Schweizer Wirtschaftsverbände befürchten nach der Wahl von Donald Trump vor allem, dass der Protektionismus noch weiter zunehmen könnte, wie eine Umfrage der Nachrichtenagentur AWP ergab. So hat Trump vor der Wahl etwa deutlich höhere Zölle für importierte Güter und auch eine Stärkung des heimischen Marktes gefordert.

Die Tendenzen zu mehr Protektionismus in den USA sieht der Pharma-Verband Interpharma kritisch. Für die forschende Pharmaindustrie seien innovationsfreundliche Rahmenbedingungen wichtig, schreibt dieser.

In das gleiche Horn stösst der Verband der Industrien Chemie, Pharma und Life Sciences Scienceindustries: «Es ist zu befürchten, dass die protektionistische Handelspolitik der vergangenen Jahre weitergeführt wird», so der Verband in einer Stellungnahme. Diese würde den Interessen der exportorientierten Unternehmen der Branche widersprechen. Dies wiege insbesondere schwer, da die USA einer der wichtigsten Absatzmärkte der Verbandsmitglieder sind.

Der Industrieverband Swissmem sieht im Protektionismus ein Problem, worin sich aber Trump und Harris auch kaum unterscheiden. «Die bereits heute bestehenden Marktverzerrungen auch zu Lasten der Schweizer Exportindustrie werden damit fortgesetzt», sagte Swissmem-Sprecher Noé Blancpain.

In der ersten Amtszeit Donald Trumps spielte die Schweiz ihre Trümpfe gemäss Swissmem gut aus. Trump sei offen gegenüber der Technologie. Auch in dessen zweiter Amtszeit sollte die Schweizer Wirtschaft ihre Chancen wahrnehmen und auf ihre Stärken setzen können.

Wirtschaftsbeziehungen stetig verbessert

Rahul Sahgal, CEO der Swiss-American Chamber of Commerce, mahnte zu mehr Gelassenheit nach der Wahl. Die wirtschaftlichen Beziehungen zu den USA hätten sich die letzten Jahrzehnte stetig verbessert, ungeachtet davon, welche Partei gerade am Ruder war. «Dies wird auch weiterhin so sein», sagte er in einem Gespräch mit AWP.

Dieser Auffassung schloss sich auch Jan Atteslander, Mitglied der Geschäftsleitung und Bereichsleiter Aussenwirtschaft bei Economiesuisse, an. «Wir erwarten keine grosse Veränderung des Trends.» So seien viele Schweizer Firmen sehr eng im US-Markt verankert und der Wechsel im Weissen Haus dürfte keinen grossen Einfluss auf ihre Geschäfte haben.

Dennoch sehen beide die Gefahr eines zunehmenden Protektionismus.
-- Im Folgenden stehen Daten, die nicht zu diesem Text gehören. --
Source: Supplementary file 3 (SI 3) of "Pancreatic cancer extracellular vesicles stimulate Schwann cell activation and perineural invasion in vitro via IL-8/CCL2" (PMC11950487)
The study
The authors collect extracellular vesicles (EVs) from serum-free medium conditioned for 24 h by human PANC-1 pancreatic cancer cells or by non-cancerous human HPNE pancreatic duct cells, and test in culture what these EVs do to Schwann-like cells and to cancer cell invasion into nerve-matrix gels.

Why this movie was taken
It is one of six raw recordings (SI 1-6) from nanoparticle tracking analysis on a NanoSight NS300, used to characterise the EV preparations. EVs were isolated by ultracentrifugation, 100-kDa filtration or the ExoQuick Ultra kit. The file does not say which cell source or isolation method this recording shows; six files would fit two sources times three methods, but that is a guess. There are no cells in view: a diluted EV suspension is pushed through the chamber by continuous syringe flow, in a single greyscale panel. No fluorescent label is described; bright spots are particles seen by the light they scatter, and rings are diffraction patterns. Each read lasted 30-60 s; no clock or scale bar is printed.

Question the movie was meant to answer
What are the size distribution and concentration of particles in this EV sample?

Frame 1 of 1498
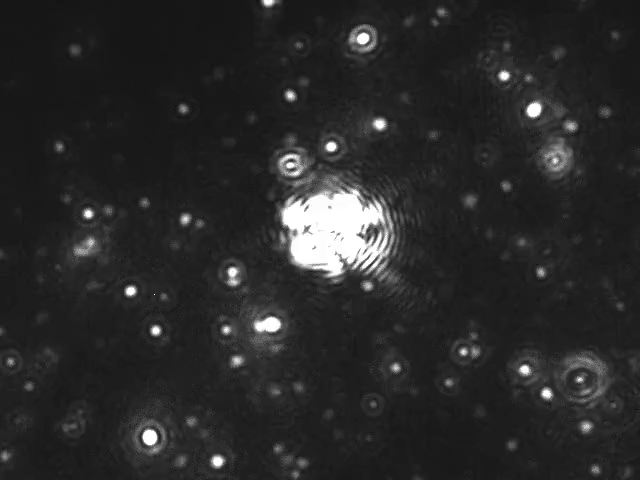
Cells shed these particles into their medium: cells in general release small vesicles either by fusing multivesicular endosomes with the plasma membrane (exosomes) or by budding the plasma membrane outward (ectosomes). Each vesicle is a lipid bilayer enclosing cytosolic protein and RNA, and such cargo is how pancreatic cancer cells could influence Schwann cells at a distance. Here the vesicles are isolated and passive. Water molecules jostle them while the syringe flow carries them along, and because smaller particles diffuse faster, their random steps, once drift is subtracted, will give hydrodynamic diameter; counts in the known illuminated volume give concentration.

At the start the suspension is well dispersed but heterogeneous. Dozens of separate particles range from barely visible to saturated, which suggests a spread of sizes, since scattering rises very steeply with diameter; depth also matters, as ringed particles lie out of focus. Some sit in touching pairs, either small clusters or particles overlapping in depth, which only shared movement could separate. One enormous, lobed scatterer with interference fringes is far too bright for a single small vesicle, and is probably an aggregate, debris or a bubble. Scattering alone cannot distinguish EVs from co-isolated lipoproteins or protein aggregates, and this still frame cannot yet show diffusion.

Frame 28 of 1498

Dies wäre aber vermutlich auch unter einer Präsidentschaft der Demokraten ähnlich gewesen. Ob Trump seine Ankündigungen von vor der Wahl auch wirklich umsetzen kann, sei auch noch nicht klar, so Sahgal. Denn für generell höhere Zölle gegen alle Handelspartner benötige Trump eine Mehrheit in beiden Kammern des Kongresses, die bisher noch nicht sicher ist.

Auch Vorteile für die Schweiz möglich

Die Wahl von Trump biete auch Vorteile für Schweizer Firmen, hob Sahgal hervor. So gehe er davon aus, dass unter der Präsidentschaft von Trump die Regulierungen zurückgefahren werden und versucht werde, die Steuern zu senken, wovon auch Schweizer Firmen jedenfalls kurzfristig profitieren würden.

Die zu erwartenden Steuersenkungen könnten gemäss Economiesuisse-Ökonom Atteslander auch noch Auswirkungen auf die Schweiz selber haben. So könnte der Standort USA für Schweizer Firmen attraktiver werden und Investitionen verstärkt in die USA abfliessen. Dies könnte dazu führen, dass auch die Schweiz Massnahmen zur Verbesserung der eigenen wirtschaftlichen Rahmenbedingungen trifft, so Atteslander weiter.

Insgesamt braucht die Schweiz laut Atteslander «eine kluge Diversifizierungspolitik» in der Aussenwirtschaftspolitik. So müsse die Schweiz sowohl auf Freihandelsabkommen mit Drittstaaten setzen als auch die bilateralen Abkommen mit der EU stabilisieren. Aktuell sei die Schweiz hier auf einem guten Weg.